Beaucoup de ceux qui, en janvier dernier, sous le coup de l’émotion et entrainés par les énormes ficelles d’une propagande sans pudeur, digne des pires régimes, se proclamèrent des « Charlie » ont compris à quel point ils avaient été ridicules en se laissant ainsi instrumentaliser. Les survivants de l’équipe de Charlie-Hebdo furent, d’ailleurs, les premiers à dénoncer l’escroquerie.

Quant à « l’esprit du 11 janvier », parlons-en. A entendre Najat Vallaud-Belkacem et ses sbires, ce dimanche-là, tout le peuple de France se serait soudainement retrouvé uni, soudé, fraternel pour crier d’une seule voix son amour de la liberté, de l’égalité, de la fraternité, de la démocratie et de la République tout en hurlant sa volonté de se battre jusqu’au dernier pour défendre nos « valeurs ». Ils auraient été tous là, toutes classes sociales, tous âges, toutes couleurs de peau confondues, comme un seul homme et –détail qui a son importance- derrière un François Hollande magistral et rayonnant, entouré du Premier ministre israélien et du chef de l’autorité palestinienne ainsi que de tous les chefs d’Etat de la planète (ou presque).

Or, là, encore, il y a bien longtemps que l’imposture du pouvoir a été dénoncée. Ce 11 janvier, de la Bastille à la République, dans cette foule, en effet, impressionnante, il n’y avait pas un seul musulman, pas un seul africain, pas un seul Français « issu de l’immigration ». C’était une gigantesque marche de « petits blancs » qui, consciemment ou pas, hurlaient, à juste titre, leur angoisse devant le terrorisme islamiste, c’est-à-dire, en fait, devant un Islam qui se radicalise et fait, chaque jour, de plus en plus d’adeptes parmi la communauté des six ou sept millions de musulmans qui vivent dans notre pays.

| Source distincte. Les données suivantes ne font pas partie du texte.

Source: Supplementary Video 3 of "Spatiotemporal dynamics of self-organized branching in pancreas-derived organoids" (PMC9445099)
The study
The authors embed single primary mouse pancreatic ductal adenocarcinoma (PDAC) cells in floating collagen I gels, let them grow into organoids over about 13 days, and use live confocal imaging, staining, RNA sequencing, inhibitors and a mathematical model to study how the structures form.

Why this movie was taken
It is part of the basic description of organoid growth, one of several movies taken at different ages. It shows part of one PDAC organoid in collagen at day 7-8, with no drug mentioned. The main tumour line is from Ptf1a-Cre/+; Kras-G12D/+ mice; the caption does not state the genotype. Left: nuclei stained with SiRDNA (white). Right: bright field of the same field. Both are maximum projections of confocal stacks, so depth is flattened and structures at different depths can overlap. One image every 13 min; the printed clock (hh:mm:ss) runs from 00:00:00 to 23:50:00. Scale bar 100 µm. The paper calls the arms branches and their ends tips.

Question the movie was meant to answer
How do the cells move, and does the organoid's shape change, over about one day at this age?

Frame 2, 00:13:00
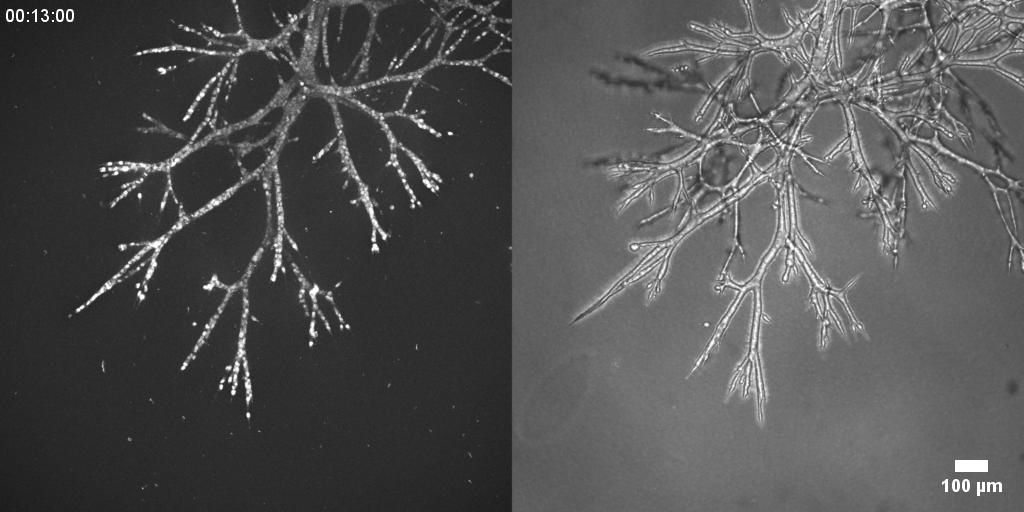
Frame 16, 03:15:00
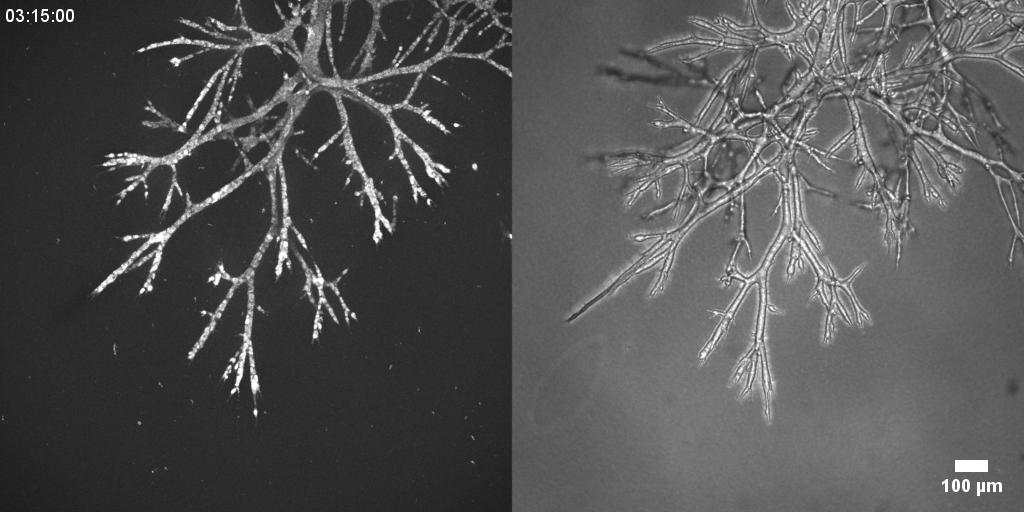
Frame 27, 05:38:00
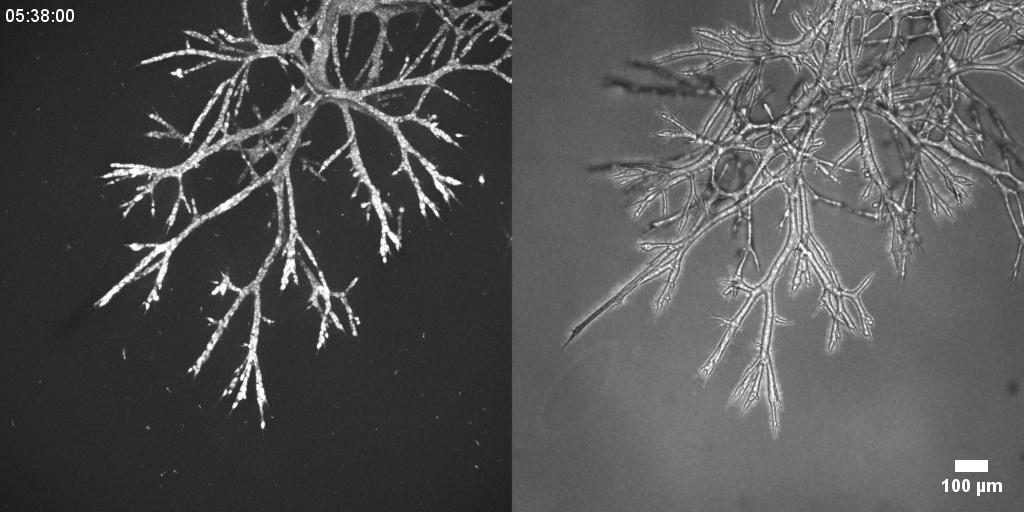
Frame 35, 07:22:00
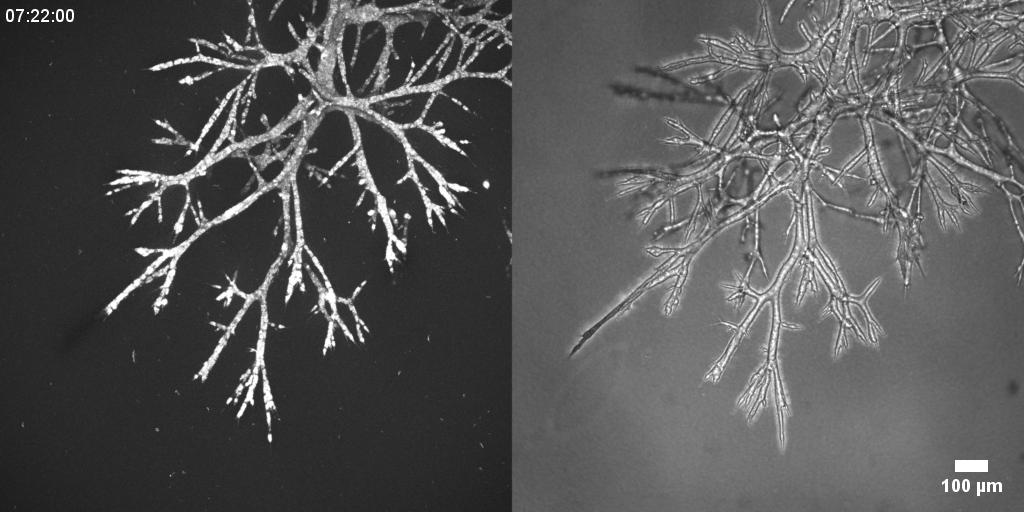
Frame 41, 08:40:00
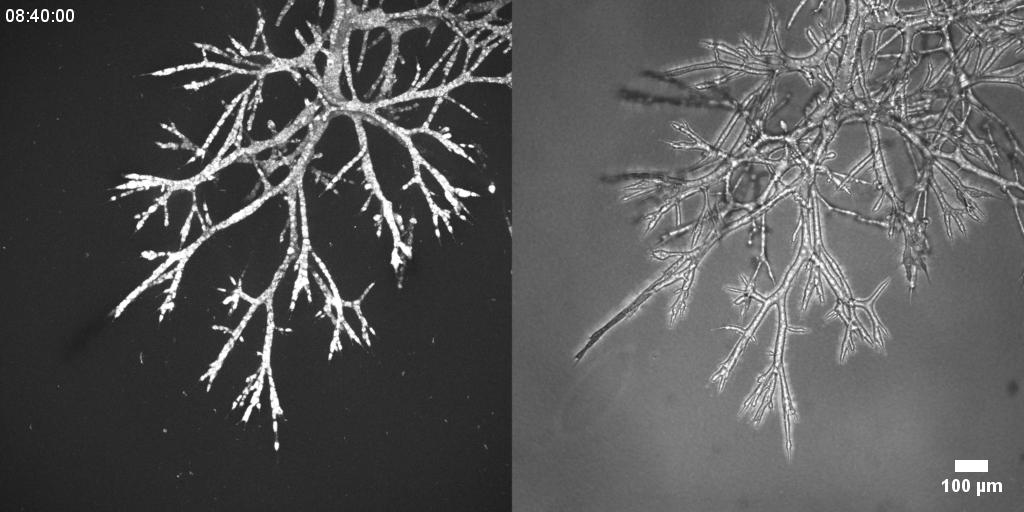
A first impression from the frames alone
Cell traffic inside branches changes from two-way to outward at about the time the collagen stops contracting and partly returns. Seen (notes): debris comes about 90-115 µm coreward until about 10-12 h, then goes back only a quarter to a half of that, while fork spacing stays within about 10 µm. Nuclei move both ways in one branch until about 05:38, coreward movement there has stopped by 07:22, and later distal nuclei move almost only outward. The nuclei therefore seem to switch hours before the gel reverses. Known: mammary organoids show coreward migration with pulling and outward migration with relaxation. Inference: the switch in migration may relax the gel rather than follow it, and the incomplete return suggests plastic collagen remodelling. Whole-gel shrinkage, tilt or pushing by branches are alternatives.

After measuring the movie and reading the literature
Gel shrinks and rebounds; no cell-flow switch shown
In one day-long movie the collagen around one branching pancreatic tumour organoid shrank by about 7% and regained about a third of that, but cells in seven of seven measured branch paths moved mainly outward from the start until after the gel had turned, so the reported switch in cell traffic is not supported.

Two tests that this claim needs cannot be run on this file: single nuclei in 3D and a cell-free gel. The rest comes from one organoid.

The first reader saw gel debris move toward the organoid and partly back, and thought that cells in the branches changed from two-way to outward traffic hours earlier, perhaps relaxing the gel. The gel half is real; the cell half is not supported.

The gel contracts by about 7% in length until 11.9 h and then regains about a quarter to a third. Contraction is nearly equal in both directions and near and far from the organoid, although the right half is uneven and near debris rebounds more than far debris. Much of the visible debris movement is a shift of the whole field. Twelve forks contract by only 2.7% and recover fully, so magnification is unlikely, and the change was too small to see by eye.

I removed this motion and made kymographs along seven branch paths. In seven of seven the median flow is outward in every time bin to 14 h, at about 5 µm/h when pooled. Coreward movement exists: the inner part of one path runs coreward at 4.5-7.4 h, and three others show up to about 20% at times. Over the inner 250 µm the pooled coreward share rises to 10% and falls to 2% by 9-12 h. That decline is in the direction the first reader described. But coreward signal in the clearest path does not stop by 07:22, is partly a bright patch spreading both ways, and fades while the display clips. Raising the gain on the same data removes most of it. Clipping is therefore enough to produce such a fade; whether it did is untested.

No lead or lag is established. Pooled flow is unchanged as the gel turns and slows from about 14 h, but one path slows before the turn, and the detrended correlation is nil.

Three of three other movies measured also contract early, one under aphidicolin; none rebounds by a third. This fits a bulk change of a floating gel, through handling or the joint pull of all organoids. The cause is untested. The rebound was unfinished, so it does not show plasticity.

The paper describes outward motion at this stage and plots tracks that flatten at about 18 h. It calls deformation negligible (Fig. 2b), which this movie does not fit. The nearest paper, on mammary organoids, ties flow direction to gel motion. What is left is one slow gel cycle in one tumour organoid, and a caution to subtract bulk gel strain before reading forces from beads.

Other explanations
Handling or medium equilibration, 35%: early contraction in 3 of 3 other movies including drug-treated; against, 12 h long, no cell-free gel.
Joint contraction by all organoids in the floating gel, 30%: known for such gels; against, needs partial release.
Local pulling by this organoid, 20%: near debris rebounds more (n=8 against 13), right half anisotropic; against, contraction equal near and far, skeleton compresses less than gel (outgrowth may stretch it). Incomplete return is not proof of plasticity: recovery was still under way at the end.
Mammary-like coupling of flow direction to gel, 5%: path C's coreward episode falls within the contraction and ends near the reversal; against, outward flow dominates in 7 of 7 paths during contraction.
Magnification or focus, 5%: against, gel and organoid in one image scale differently.
Tilt, 3%: overall strain nearly isotropic, but depth is flattened, so not fully excluded.
For late slowing: phototoxicity, dye load, maturation, or clipped edges looking static; cannot tell.

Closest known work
Nearest: PMC8115695 (passages opened), mammary organoids in floating collagen. Same: gel contraction with partial relaxation; whole-gel shrinkage cited as known; mostly plastic deformation. Differs: hour-scale cycles, strongest in front of branches, flow direction tied to gel motion. Left as new: one slow near-even cycle around one PDAC organoid at day 7-8, with outward flow on both sides of the turn.
PMC10903482 (passages opened): back-and-forth flow, turnaround about 108 min; no path here shows regular reversals.
PMC11069407 (passages opened): far-field collagen contraction around glioblastoma spheroids before migration, with solvent transport; spheroids.
PMC9445099 (source, opened): outward flow and late flattening.
PMC4582177: search result only, not opened.

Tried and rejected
Script for other movies returned nothing and was rewritten. Frames 1-3 had too few links and use image correlation. Centre of convergence not used: drift and strain are not separable. Space reversal flips sign exactly: no direction bias, but it does not test sensitivity to rare coreward cells; detection of path C's coreward streak is the only visible positive case. Lag correlation not relied on. Not possible here: 3D nuclei, cell-free gel, inhibitor by phase.

Contrairement à ce que voudrait nous faire croire Najat Vallaud Belkacem, le dimanche 11 janvier fut tout sauf une manifestation de la France multi-ethnique, multi-culturelle, multi-n’importe-quoi, comme l’ont d’ailleurs démontré, dès le lundi 12 janvier, les très nombreux élèves qui refusèrent ostensiblement de respecter la minute de silence qu’on voulait leur imposer.

Bref, neuf mois après les événements, les Français ont compris que, sauf à vouloir faire une petite escroquerie, on ne pouvait plus se dire des « Charlie » et que, sauf à vouloir accepter une gigantesque imposture, on ne pouvait plus croire en la version officielle de la manifestation du 11 janvier.

La « morale » de Najat Vallaud-Belkacem s’appuie donc sur une escroquerie et une imposture. C’est beaucoup.